Le fil est insignifiant, il est dérisoire
il est la trame, le réseau, le chemin, une épopée
il est le dessin originel
le fil s’entortille sur lui-même
il est parfois tordu, emmêlé, coupé net, délié,
comme parfois les traits
Le fil coupe, divise
il est l’épaisseur en moins, c’est mon maître étalon.

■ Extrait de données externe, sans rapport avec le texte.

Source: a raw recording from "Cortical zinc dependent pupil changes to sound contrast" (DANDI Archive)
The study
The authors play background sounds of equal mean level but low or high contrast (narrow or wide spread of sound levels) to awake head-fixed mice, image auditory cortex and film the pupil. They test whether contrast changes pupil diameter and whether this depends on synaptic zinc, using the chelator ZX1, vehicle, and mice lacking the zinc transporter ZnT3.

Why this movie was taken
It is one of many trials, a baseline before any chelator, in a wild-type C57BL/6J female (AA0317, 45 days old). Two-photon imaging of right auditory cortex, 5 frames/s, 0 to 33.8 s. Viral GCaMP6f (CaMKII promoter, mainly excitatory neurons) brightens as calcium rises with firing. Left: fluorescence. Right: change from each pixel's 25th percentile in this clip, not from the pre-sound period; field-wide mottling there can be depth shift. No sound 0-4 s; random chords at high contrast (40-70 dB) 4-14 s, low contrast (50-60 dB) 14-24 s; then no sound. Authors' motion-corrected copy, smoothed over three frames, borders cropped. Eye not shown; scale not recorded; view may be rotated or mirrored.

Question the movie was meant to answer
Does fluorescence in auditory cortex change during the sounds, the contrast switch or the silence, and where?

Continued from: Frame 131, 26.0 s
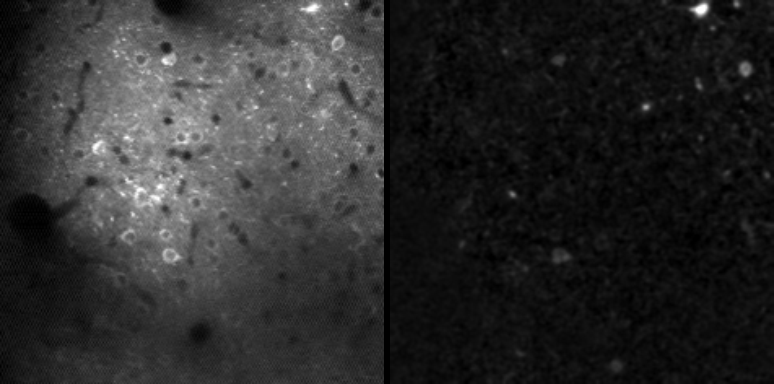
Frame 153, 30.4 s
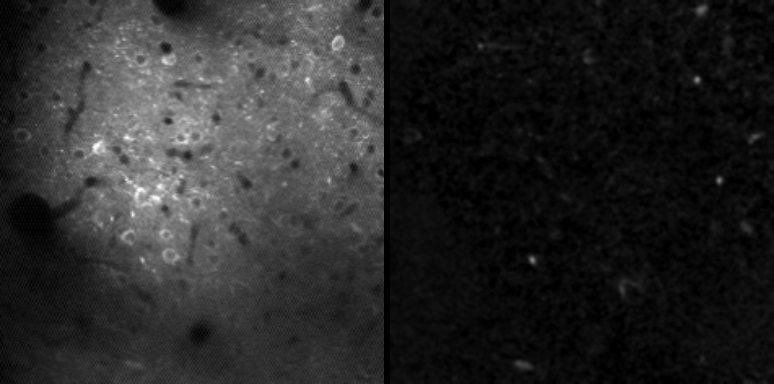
The cortex, two to six seconds into the silence, lets its longer-lasting signals decay while neurites take over as brief events. The neuron that fired around offset is near baseline by 26.8 s. The body with tapering processes dims gradually from 26.2 s and is much weaker by 27.4 s, as expected when firing slows and GCaMP6f decays, then lifts again modestly at 29.2-29.4 s, suggesting a smaller second burst. The soma beside the small dark disc also loses its weak lift by 29.0 s.

Around 26.4-27.2 s the large vessel's branch partly fades and ringed somata emerge beside it, so the plane shifts, in the opposite sense to the earlier darkening there. At 28.2 s the diffuse lift has thinned, yet four compact spots, some tailed, shine near the field margin beyond the large vessel, then vanish by 29.0 s. They may be one neuron's dendrite or axon crossing the plane repeatedly during a burst; little-changed vessel outlines favour this over drift, without excluding it.

A tapered body in the dim region appears by 29.0 s and weakens by 30.4 s, when separate spots and faint rings emerge. No shared rebound follows the sound in this period.

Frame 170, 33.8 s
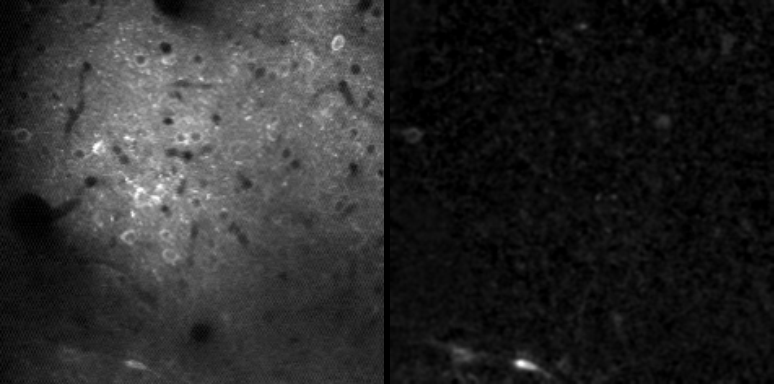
In the last seconds of silence, the cortex stays sparse, and a few neurons take brief turns. A ring-shaped neuron in the dim margin nearer the large vessel, distinct from the cell that burst at 22.8 s, climbs to a peak at 31.6 s with its centre dark. It falls sharply by 32.2 s, rises again to a smaller peak at 33.0 s and fades, as two short bursts with GCaMP6f clearance between them would produce. The small forked body in the dim region is absent at 31.0 s, bright at 31.6 s and nearly gone by 32.4 s. It appeared in the same place three times during the chords, so whatever drives it does not require sound.

The elongated, tapered body at the field edge, seen since 29.0 s, brightens again by 31.0-31.6 s, dims, then surges by 33.8 s along with its tapering process. Renewed firing fits its repeated peaks, but a similarly oriented neighbour with processes emerges at the same time, so drift may contribute.

Single-cell events like these occurred before, during and after the chords, so they do not by themselves mark sound.

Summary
Auditory cortex turns thalamic and local synaptic input into spikes; calcium enters firing neurons, GCaMP6f brightens, and the signal fades as calcium clears. Here excitatory firing was sparse and rotated among cells, over occasional shared neuropil lifts. The largest lift, about 18%, came at 0.4-0.6 s in silence and faded by 1.8 s; almost nothing darkened and vessels kept their outlines, so a shared calcium burst is likelier than a depth shift. One soma outlasted it. After onset, neuropil rose again and two ring-shaped neurons followed by 5-6 s. The one beside the small dark disc stayed active, with a dip near 9.8 s, until about 20.6 s. A compact body at the field edge rose from 6.4 s, peaked at 10.6 s, weakened without going dark at 14-16.4 s, recovered from 16.6 s and fell to rest within about 1.5 s of offset. Other neurons peaked at 22.8, 24.2 and 25.4 s. A small forked body flickered at 9.6, 17.2, 19.8 and 31.6 s, with and without sound.

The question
Partly. A diffuse lift of about 6%, strongest on the largest vessel's side, followed onset, and one of about 4% surrounded offset; the switch brought only about 1%. Neither is conclusive, because the 0.4 s lift was larger without sound, one of about 7% came at 22.2 s within the chords, and the vessel branch changed with the onset, 22 s and offset lifts. In single trials from four other untreated mice, one showed a similar rise at onset. Two showed rises at or just before a low-to-high switch; two with the high-to-low order used here showed none. Fluorescence also changed in scattered somata and neurites in every epoch. The clearest somatic signals are the two neurons at 11.2 s and the filled soma at 22.8 s. The cell peaking at 24.2 s is suggestive of offset only. The recorded pupil widened from 99 to 108-112% after onset, stayed near 105-107% across the switch and averaged 121% over 22-24 s. One trial without chord timing cannot tie any cell to contrast, and it does not test zinc.

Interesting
1. Activity that ends with the sound: the compact body was raised for some 17 s under both contrasts, with several fresh rises, and fell to rest just after offset. This could mean repeated chord drive or state-dependent firing. I am fairly confident it is calcium, but not of its cause, since it began two seconds after onset. Aligning repeated trials to chord identity, with silent controls and targeted recordings, would test it.

2. Active cells hidden at rest: the compact body and the 22.8 s neuron are barely visible at 0.0 s, whereas most of the brightest resting bodies change by 15% or less. Low resting calcium or weak expression could explain this; bright rings may be overexpressing or unhealthy. Confidence is moderate, because the soma beside the dark disc is both bright at rest and active. A static red marker co-expressed with GCaMP, plus response statistics across trials, would separate these.

3. Vessel-branch darkening: a patch beside the large vessel opened near 5 s and from 21.8 to 23.6 s, both times as the pupil widened, and reversed near 27 s, when the branch faded and new somata appeared. That reversal favours tissue movement, perhaps with arousal; spontaneous and sound-triggered twitches in mice come with pupil dilation (PMC13326863). Vessel dilation remains possible. Confidence is moderate for movement, low for its cause. A plasma dye, volumetric imaging and locomotion records would distinguish them.

Le fil est intime, il est à moi seul.
S’en approcher c’est l’obstruer.
Le fil sépare de la gauche
il distingue et m’oriente
c’est mon lieu
mon ordonnée, ma latitude
je l’installe vertical.
Mon bâton de sourcier.
L’empreinte de fil, l’oued de la peinture
Les Complices sont des signes découpés dans un drap léger, parcourus par une empreinte de fil sur leur partie supérieure, ce sont des signes archaïques, une ombre portée apparaît parfois qui les double. Soit un Y renversé dont le corps central étire un ruban de toile noire marqué de l’empreinte blanche d’un fil. Cette empreinte simple ou double, présente parfois des nœuds, des boucles. Deux jambes dégagées dans le droit fil du ruban le prolongent. La tension provient des extrémités épinglées ; une épingle au sommet, deux à la base. Sur un mur blanc le fil est invisible, lorsqu’il est surligné de noir il apparaît. L’ombre dégagée par le mur blanc est aussi nette que le fil. Je questionne la peinture en la disséquant. Le tissu est pour moi un socle originel. Je dépiaute, découpe, écarte, je démantèle. Certaines de mes œuvres sont constituées d’un seul et unique fil épinglé. Le fil est constitutif de la toile, il est l’irréductible support de la peinture. Penser la peinture à partir de ce support zéro. Dépiauter une pièce de tissu jusqu’au fil et tendre ce fil au mur.